▶ [What this task involves]
Omit all pictures. Print the remaining lines exactly, from the start of the data through the line containing "Frame 44, 26.5 h".

▶ [Exercise data]
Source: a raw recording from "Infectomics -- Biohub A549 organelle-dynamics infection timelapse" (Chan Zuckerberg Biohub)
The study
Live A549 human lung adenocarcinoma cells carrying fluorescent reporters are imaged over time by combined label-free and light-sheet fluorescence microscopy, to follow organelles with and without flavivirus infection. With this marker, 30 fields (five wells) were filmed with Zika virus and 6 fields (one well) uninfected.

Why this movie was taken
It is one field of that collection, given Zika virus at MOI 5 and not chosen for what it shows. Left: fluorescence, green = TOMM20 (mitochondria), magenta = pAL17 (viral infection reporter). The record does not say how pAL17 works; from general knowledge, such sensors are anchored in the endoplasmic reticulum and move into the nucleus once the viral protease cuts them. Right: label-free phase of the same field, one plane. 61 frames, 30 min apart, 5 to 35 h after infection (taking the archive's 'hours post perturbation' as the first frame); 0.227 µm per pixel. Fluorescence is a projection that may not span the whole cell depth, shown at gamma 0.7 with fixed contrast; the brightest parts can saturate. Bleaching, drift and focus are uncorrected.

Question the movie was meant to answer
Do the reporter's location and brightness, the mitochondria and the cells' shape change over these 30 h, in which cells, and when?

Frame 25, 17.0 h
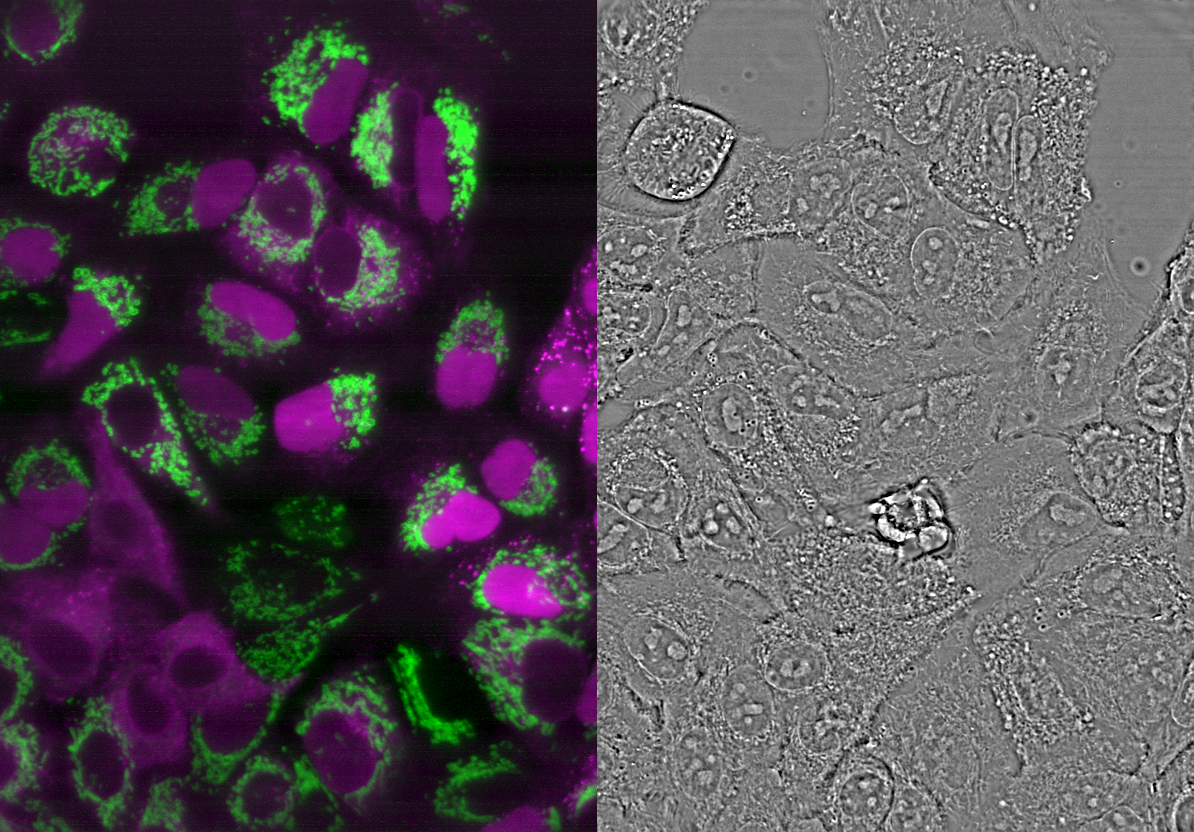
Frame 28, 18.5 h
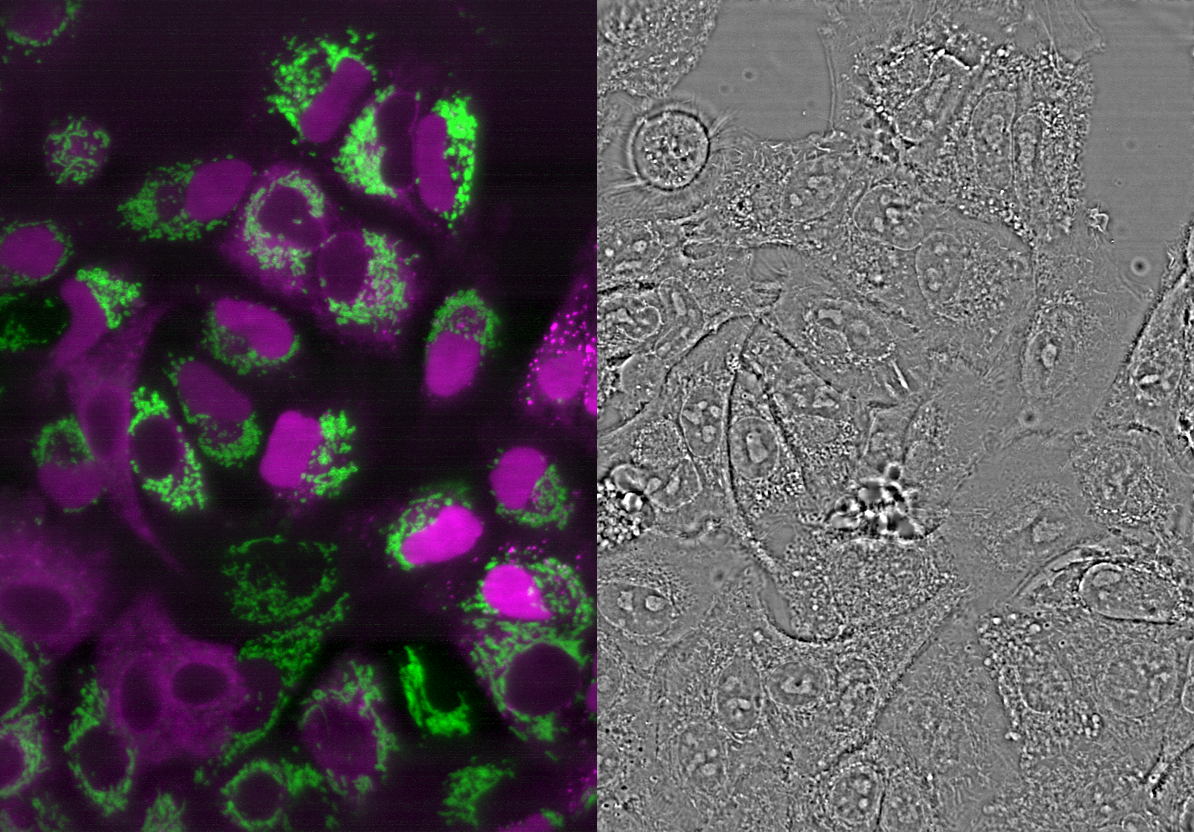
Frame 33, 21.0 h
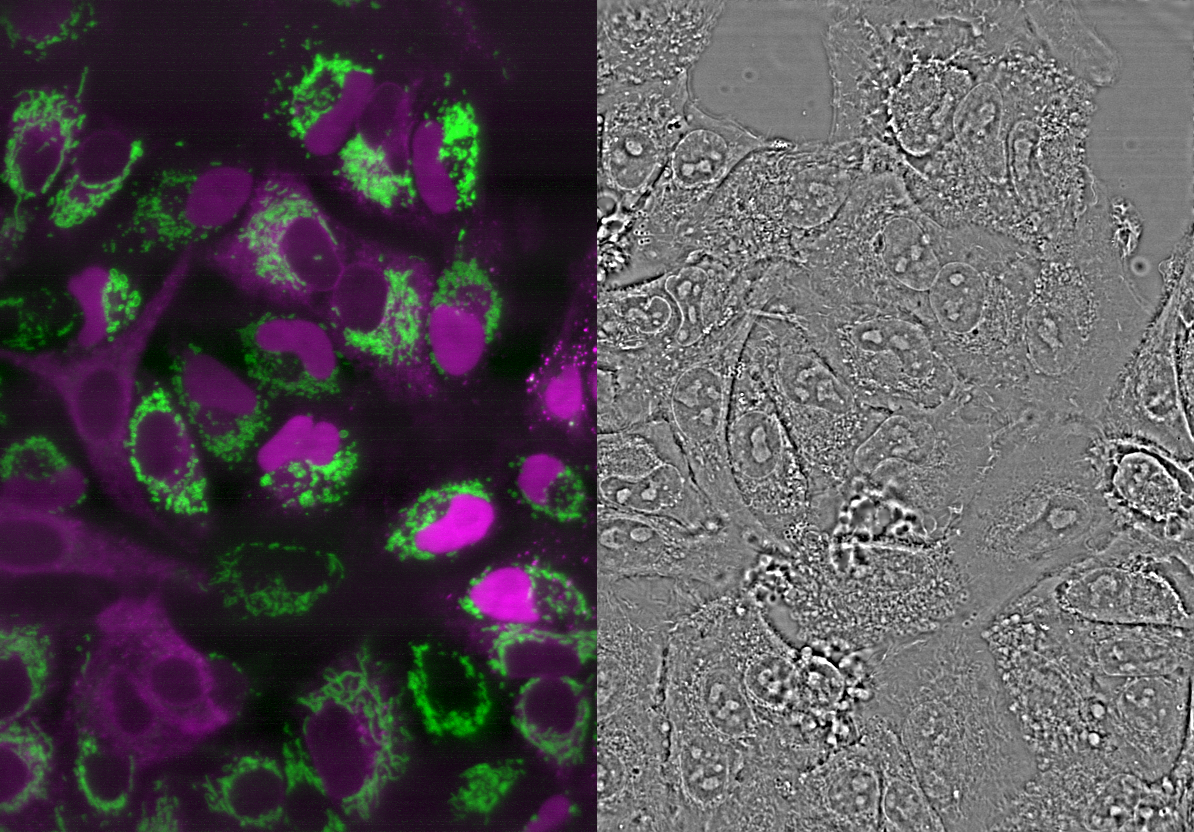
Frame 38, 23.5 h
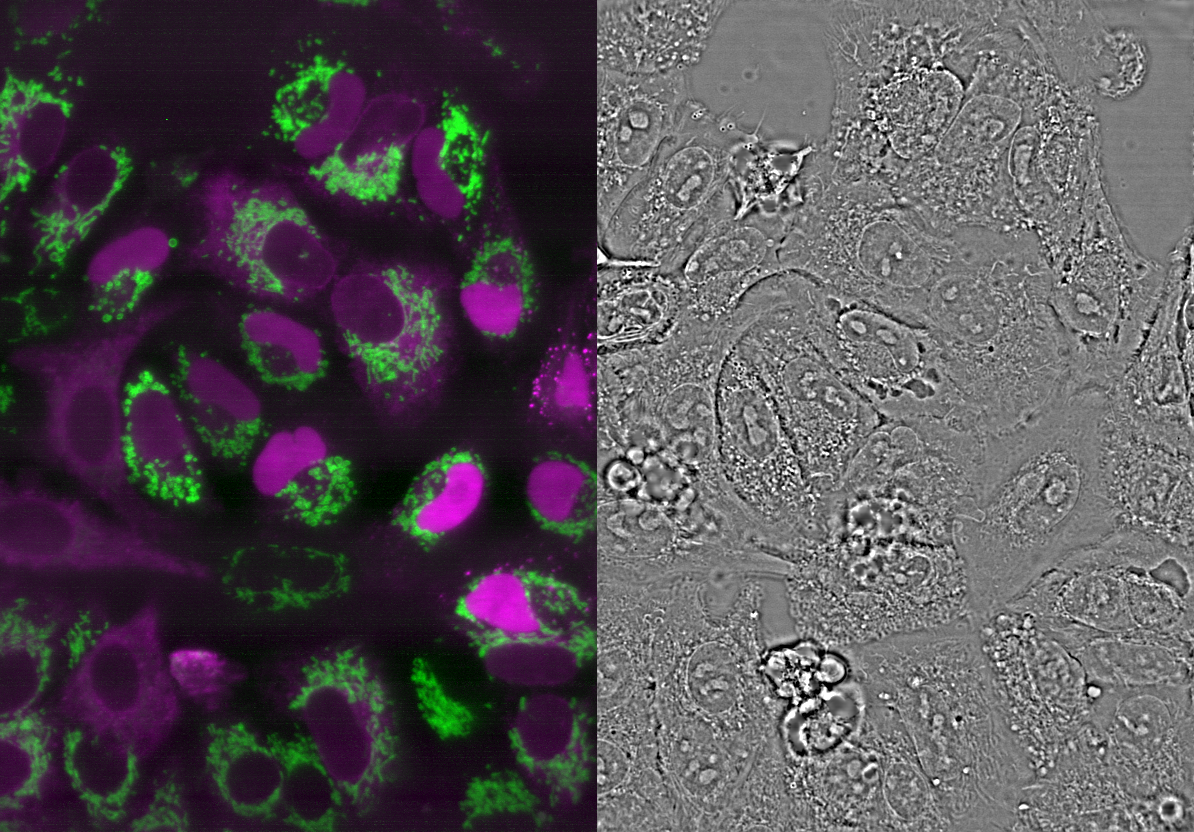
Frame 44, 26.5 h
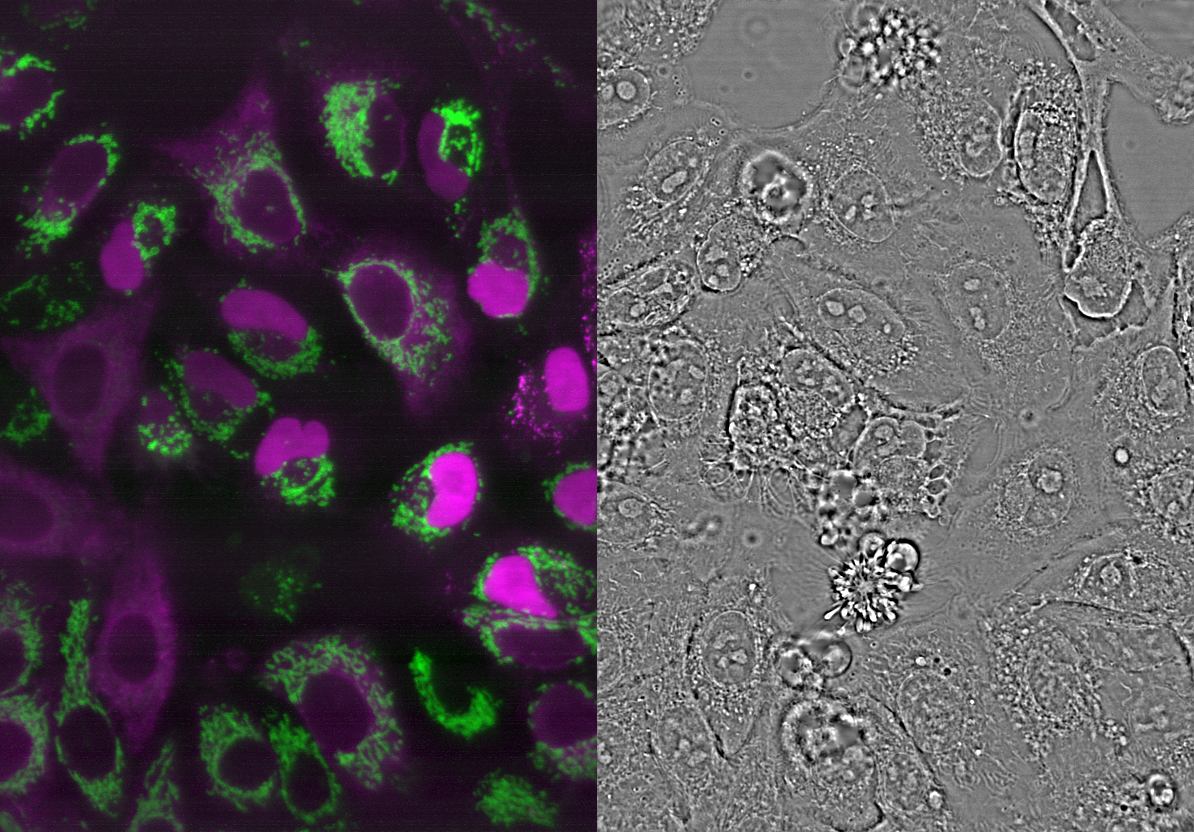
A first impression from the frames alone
Cells with the strongest nuclear reporter survive to the end, while pAL17-poor, excluding and moderate cells die. Seen: bleb-type deaths from 15.5 h fall among pAL17-poor, reporter-excluding and moderately nuclear cells. The brightest nuclei (adjacent pair, right-hand cell, puncta-rich cell) and the mid-cluster cell, strongly nuclear earlier, all persist to 35 h despite retraction. A simple link of more protease, then earlier death, would predict the opposite. Inference: survival may be needed to accumulate reporter (survivor bias), the virus may delay apoptosis in productive cells, or deaths may be bystander or unreported infections. Few cells, and reporter expression is a confounder.

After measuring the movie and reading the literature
Bright-reporter Zika-infected cells die too, less often here
In this film the 7 brightest nuclei carrying the Zika infection reporter all last to 35 h, but in 3 of 4 other infected fields at least one bright cell dies by the same abrupt blebbing, so brightness goes with a modest, unexplained survival trend and not with protection.

Question. Do cells with the strongest nuclear infection reporter outlive the rest, and does that mean protection or bystander killing?

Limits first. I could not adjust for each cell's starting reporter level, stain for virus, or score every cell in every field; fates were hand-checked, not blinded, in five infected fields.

▶ [The answer]
Source: a raw recording from "Infectomics -- Biohub A549 organelle-dynamics infection timelapse" (Chan Zuckerberg Biohub)
The study
Live A549 human lung adenocarcinoma cells carrying fluorescent reporters are imaged over time by combined label-free and light-sheet fluorescence microscopy, to follow organelles with and without flavivirus infection. With this marker, 30 fields (five wells) were filmed with Zika virus and 6 fields (one well) uninfected.

Why this movie was taken
It is one field of that collection, given Zika virus at MOI 5 and not chosen for what it shows. Left: fluorescence, green = TOMM20 (mitochondria), magenta = pAL17 (viral infection reporter). The record does not say how pAL17 works; from general knowledge, such sensors are anchored in the endoplasmic reticulum and move into the nucleus once the viral protease cuts them. Right: label-free phase of the same field, one plane. 61 frames, 30 min apart, 5 to 35 h after infection (taking the archive's 'hours post perturbation' as the first frame); 0.227 µm per pixel. Fluorescence is a projection that may not span the whole cell depth, shown at gamma 0.7 with fixed contrast; the brightest parts can saturate. Bleaching, drift and focus are uncorrected.

Question the movie was meant to answer
Do the reporter's location and brightness, the mitochondria and the cells' shape change over these 30 h, in which cells, and when?

Frame 25, 17.0 h
Frame 28, 18.5 h
Frame 33, 21.0 h
Frame 38, 23.5 h
Frame 44, 26.5 h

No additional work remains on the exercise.